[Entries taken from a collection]
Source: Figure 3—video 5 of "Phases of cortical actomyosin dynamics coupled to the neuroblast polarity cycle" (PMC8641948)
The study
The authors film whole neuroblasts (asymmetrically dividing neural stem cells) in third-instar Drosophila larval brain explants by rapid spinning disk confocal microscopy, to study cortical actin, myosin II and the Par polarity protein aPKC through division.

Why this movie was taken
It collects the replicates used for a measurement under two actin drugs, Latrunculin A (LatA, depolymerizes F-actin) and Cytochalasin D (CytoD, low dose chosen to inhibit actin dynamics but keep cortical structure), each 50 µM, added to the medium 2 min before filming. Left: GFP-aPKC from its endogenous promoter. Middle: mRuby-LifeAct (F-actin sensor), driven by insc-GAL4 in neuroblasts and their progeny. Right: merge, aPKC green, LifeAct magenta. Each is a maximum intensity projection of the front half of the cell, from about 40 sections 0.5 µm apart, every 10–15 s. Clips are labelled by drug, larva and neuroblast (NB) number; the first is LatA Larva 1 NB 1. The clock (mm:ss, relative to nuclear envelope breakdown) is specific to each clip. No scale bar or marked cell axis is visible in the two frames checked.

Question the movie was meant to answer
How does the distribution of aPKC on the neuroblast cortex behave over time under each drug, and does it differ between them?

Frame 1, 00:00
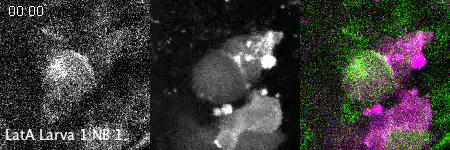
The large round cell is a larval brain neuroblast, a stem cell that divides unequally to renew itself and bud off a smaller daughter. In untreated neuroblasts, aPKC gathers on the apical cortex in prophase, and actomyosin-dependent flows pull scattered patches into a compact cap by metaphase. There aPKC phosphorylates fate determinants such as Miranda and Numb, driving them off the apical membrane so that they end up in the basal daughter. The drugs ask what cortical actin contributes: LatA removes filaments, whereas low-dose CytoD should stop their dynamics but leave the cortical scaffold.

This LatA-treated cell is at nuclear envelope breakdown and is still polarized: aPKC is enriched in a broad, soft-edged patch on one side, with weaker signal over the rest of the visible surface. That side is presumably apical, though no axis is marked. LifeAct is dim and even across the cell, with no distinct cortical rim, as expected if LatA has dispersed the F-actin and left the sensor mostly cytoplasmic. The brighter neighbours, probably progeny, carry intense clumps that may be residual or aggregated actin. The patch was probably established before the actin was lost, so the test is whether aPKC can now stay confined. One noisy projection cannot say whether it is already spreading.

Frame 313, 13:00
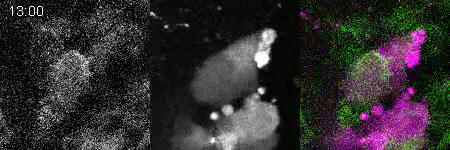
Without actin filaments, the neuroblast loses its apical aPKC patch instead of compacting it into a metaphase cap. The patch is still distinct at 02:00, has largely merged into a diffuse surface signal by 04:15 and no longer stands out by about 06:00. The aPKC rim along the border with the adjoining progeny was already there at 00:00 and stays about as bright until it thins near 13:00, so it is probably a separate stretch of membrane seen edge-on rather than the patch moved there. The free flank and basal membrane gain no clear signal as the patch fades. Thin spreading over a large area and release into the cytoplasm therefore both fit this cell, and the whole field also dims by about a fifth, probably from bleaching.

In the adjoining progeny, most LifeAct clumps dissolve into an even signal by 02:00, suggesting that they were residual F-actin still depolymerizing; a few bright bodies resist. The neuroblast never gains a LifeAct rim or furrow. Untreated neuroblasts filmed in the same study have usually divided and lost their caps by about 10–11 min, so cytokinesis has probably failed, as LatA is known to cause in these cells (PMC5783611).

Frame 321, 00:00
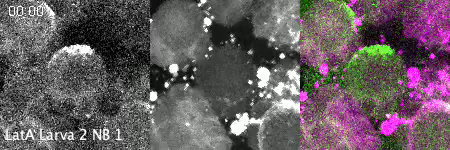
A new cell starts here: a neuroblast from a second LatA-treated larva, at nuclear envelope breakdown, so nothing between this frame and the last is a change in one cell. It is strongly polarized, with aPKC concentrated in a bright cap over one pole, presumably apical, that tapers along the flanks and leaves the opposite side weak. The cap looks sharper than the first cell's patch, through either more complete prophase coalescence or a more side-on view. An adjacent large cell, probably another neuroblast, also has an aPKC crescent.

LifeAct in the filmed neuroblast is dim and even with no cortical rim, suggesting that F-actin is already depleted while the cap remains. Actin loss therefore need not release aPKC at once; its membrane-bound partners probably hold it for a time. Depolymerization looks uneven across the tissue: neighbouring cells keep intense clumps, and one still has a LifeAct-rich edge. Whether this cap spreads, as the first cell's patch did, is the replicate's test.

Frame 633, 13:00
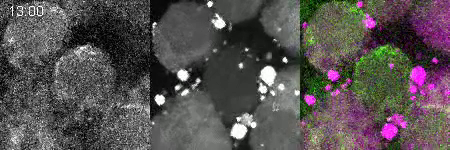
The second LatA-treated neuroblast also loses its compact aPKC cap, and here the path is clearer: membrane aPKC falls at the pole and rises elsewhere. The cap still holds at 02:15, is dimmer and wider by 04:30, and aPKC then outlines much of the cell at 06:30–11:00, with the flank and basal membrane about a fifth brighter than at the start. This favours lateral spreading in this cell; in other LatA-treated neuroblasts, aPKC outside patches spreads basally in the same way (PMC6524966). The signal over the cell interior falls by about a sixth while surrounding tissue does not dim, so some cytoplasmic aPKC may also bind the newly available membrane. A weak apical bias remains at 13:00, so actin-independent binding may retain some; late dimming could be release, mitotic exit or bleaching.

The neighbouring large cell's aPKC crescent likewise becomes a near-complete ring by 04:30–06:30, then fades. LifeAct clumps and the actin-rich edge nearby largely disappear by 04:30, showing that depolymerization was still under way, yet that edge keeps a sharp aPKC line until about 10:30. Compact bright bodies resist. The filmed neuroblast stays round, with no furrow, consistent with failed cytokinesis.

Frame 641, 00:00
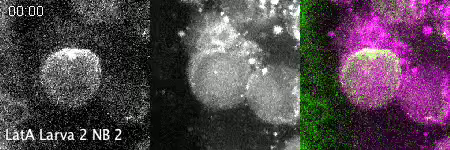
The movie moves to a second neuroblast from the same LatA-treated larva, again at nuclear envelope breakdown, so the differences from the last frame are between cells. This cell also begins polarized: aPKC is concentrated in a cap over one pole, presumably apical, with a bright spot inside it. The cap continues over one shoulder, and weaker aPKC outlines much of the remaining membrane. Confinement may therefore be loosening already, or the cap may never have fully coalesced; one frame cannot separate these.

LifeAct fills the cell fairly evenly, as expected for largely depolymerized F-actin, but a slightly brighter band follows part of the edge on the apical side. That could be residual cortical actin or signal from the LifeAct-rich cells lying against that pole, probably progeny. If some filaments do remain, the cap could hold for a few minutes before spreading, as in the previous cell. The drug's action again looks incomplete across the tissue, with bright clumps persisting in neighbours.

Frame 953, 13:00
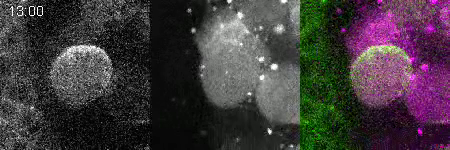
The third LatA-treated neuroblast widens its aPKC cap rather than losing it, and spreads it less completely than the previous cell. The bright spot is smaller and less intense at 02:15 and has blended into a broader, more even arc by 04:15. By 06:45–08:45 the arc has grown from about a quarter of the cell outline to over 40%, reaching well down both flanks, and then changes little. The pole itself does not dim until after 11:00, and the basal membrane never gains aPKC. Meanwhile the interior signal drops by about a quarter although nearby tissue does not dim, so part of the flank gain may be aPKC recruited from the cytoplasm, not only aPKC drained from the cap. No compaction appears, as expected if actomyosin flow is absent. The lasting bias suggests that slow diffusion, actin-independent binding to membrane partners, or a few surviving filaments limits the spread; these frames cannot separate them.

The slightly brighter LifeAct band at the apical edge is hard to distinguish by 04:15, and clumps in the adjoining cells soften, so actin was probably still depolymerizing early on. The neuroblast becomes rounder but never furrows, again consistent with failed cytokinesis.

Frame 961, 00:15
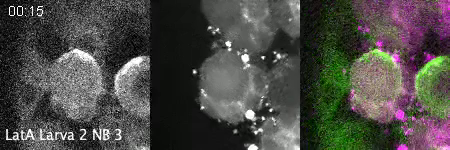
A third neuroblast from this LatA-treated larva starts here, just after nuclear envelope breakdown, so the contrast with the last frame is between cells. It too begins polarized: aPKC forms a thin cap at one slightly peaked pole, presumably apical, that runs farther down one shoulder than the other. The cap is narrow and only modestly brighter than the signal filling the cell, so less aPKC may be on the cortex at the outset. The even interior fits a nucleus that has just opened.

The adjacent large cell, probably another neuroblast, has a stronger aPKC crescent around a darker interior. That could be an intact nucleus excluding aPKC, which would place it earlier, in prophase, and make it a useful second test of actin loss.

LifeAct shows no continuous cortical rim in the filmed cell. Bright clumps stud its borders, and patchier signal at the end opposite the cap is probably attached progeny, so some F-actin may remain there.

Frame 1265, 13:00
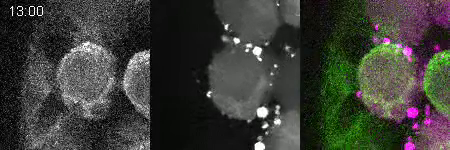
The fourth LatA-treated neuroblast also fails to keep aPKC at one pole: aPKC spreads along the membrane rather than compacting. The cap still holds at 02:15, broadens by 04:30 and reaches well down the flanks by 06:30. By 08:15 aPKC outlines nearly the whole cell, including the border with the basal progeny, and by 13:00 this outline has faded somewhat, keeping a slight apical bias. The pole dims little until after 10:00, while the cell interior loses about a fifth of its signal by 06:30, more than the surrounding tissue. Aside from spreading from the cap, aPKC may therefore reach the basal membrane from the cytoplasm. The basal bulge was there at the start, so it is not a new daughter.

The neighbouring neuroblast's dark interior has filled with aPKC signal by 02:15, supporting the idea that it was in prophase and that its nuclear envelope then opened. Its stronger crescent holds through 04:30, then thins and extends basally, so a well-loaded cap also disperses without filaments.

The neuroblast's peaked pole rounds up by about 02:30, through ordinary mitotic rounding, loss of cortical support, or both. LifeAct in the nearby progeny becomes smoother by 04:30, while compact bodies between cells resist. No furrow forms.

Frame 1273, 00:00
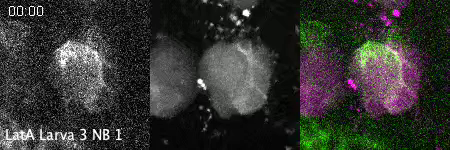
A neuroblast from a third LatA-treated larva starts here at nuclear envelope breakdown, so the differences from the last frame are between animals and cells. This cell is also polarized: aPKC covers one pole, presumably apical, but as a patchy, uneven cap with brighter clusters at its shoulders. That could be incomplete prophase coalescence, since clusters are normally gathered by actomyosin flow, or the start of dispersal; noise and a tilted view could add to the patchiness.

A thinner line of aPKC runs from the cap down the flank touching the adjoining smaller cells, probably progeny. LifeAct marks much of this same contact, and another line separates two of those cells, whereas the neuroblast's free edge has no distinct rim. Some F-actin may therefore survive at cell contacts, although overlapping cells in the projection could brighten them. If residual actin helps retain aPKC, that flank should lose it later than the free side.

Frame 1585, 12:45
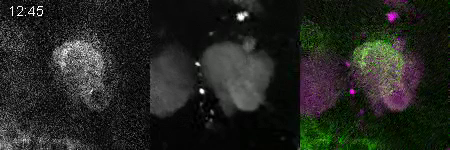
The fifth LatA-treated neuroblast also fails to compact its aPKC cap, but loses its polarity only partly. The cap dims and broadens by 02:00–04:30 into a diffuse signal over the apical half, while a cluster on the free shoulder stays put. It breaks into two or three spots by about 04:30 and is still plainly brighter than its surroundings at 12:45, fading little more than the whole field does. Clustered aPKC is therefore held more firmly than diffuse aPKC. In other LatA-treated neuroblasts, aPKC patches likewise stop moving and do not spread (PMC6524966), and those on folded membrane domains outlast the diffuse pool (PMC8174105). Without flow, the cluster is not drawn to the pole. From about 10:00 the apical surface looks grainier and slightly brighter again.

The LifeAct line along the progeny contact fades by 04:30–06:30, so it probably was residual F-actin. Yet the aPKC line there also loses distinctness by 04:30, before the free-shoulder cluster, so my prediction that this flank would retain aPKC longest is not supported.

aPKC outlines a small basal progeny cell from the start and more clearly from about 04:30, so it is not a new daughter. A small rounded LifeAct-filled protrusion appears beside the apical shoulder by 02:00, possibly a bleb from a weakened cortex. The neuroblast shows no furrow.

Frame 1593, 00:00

==

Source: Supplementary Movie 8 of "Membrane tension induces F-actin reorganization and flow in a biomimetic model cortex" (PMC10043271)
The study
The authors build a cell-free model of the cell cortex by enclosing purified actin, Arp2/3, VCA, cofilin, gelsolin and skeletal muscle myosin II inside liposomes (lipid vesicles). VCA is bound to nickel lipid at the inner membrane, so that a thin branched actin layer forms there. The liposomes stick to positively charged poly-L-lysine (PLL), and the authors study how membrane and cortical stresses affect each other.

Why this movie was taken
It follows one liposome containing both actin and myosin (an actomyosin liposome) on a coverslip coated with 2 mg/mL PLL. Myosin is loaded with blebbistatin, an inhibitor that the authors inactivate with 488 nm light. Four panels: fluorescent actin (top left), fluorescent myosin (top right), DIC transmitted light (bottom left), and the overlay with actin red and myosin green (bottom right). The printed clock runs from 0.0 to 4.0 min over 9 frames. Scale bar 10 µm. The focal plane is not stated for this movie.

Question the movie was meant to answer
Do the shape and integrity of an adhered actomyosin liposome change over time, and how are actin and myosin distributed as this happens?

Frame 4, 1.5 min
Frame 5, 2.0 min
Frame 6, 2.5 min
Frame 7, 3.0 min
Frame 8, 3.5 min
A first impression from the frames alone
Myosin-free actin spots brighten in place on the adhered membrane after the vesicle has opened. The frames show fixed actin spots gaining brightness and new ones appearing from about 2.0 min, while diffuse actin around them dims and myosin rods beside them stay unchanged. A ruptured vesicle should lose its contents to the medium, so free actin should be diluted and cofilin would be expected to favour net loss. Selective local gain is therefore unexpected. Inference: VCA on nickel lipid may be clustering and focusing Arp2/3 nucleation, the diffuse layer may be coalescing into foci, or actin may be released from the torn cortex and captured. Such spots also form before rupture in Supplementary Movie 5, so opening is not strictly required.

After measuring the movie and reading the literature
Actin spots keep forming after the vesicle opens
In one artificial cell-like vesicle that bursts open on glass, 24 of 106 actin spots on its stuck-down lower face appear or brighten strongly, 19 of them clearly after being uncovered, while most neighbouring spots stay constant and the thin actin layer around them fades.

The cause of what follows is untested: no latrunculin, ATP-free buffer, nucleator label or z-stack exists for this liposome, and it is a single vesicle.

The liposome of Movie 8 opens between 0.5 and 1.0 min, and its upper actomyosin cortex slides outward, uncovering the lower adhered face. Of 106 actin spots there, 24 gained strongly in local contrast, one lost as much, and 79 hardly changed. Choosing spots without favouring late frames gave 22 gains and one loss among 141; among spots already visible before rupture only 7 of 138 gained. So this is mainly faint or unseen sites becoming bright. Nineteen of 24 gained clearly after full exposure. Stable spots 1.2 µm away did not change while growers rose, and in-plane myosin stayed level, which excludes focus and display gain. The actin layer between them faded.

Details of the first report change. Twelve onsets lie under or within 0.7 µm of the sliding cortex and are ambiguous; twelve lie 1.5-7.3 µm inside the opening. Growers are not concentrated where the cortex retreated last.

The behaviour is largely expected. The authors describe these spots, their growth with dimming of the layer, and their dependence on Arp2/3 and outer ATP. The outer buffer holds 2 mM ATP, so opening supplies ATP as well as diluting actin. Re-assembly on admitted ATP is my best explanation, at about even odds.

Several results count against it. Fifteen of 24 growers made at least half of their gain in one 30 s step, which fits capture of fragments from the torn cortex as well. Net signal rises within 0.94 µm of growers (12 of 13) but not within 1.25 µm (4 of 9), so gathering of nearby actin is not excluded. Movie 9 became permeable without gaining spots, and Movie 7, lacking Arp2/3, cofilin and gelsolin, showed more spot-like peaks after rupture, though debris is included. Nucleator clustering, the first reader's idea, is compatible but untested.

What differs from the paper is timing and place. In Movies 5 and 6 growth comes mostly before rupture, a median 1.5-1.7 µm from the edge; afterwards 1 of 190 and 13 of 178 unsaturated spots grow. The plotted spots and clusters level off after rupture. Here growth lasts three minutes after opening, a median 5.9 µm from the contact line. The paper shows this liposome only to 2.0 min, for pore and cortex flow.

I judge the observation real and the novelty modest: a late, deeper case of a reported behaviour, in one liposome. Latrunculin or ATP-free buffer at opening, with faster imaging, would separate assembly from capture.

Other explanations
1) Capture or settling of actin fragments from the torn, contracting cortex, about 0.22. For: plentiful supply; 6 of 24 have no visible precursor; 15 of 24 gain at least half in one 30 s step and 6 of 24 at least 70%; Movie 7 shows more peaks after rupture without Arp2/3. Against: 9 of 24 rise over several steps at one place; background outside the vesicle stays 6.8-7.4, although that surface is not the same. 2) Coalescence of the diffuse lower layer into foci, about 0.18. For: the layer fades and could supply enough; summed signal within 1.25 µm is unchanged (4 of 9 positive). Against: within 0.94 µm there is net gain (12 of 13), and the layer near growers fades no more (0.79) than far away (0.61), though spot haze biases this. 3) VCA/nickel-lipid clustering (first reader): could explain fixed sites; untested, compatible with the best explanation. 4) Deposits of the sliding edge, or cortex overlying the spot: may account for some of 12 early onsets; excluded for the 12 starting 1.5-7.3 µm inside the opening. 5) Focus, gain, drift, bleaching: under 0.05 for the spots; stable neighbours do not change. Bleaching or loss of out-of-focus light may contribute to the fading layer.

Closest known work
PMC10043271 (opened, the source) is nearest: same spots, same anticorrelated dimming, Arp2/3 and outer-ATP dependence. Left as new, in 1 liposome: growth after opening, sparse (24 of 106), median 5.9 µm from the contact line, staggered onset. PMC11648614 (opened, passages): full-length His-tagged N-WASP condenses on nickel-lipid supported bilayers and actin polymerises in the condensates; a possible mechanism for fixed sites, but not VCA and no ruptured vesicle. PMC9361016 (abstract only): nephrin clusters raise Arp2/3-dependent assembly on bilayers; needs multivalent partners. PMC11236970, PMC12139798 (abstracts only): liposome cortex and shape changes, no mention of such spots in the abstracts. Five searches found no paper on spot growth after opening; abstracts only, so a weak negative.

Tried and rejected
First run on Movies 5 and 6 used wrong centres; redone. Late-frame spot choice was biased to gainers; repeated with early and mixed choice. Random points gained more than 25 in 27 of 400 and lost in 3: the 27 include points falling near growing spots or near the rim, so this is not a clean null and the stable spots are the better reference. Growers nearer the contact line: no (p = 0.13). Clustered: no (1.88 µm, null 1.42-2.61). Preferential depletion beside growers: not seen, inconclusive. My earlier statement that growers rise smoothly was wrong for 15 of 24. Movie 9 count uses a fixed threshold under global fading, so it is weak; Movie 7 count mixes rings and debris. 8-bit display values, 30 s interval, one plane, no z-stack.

WORK INSTRUCTIONS:
Return, from the data, each line where the string "model" occurs.

RESPONSE AREA:
Source: Supplementary Movie 8 of "Membrane tension induces F-actin reorganization and flow in a biomimetic model cortex" (PMC10043271)
The authors build a cell-free model of the cell cortex by enclosing purified actin, Arp2/3, VCA, cofilin, gelsolin and skeletal muscle myosin II inside liposomes (lipid vesicles). VCA is bound to nickel lipid at the inner membrane, so that a thin branched actin layer forms there. The liposomes stick to positively charged poly-L-lysine (PLL), and the authors study how membrane and cortical stresses affect each other.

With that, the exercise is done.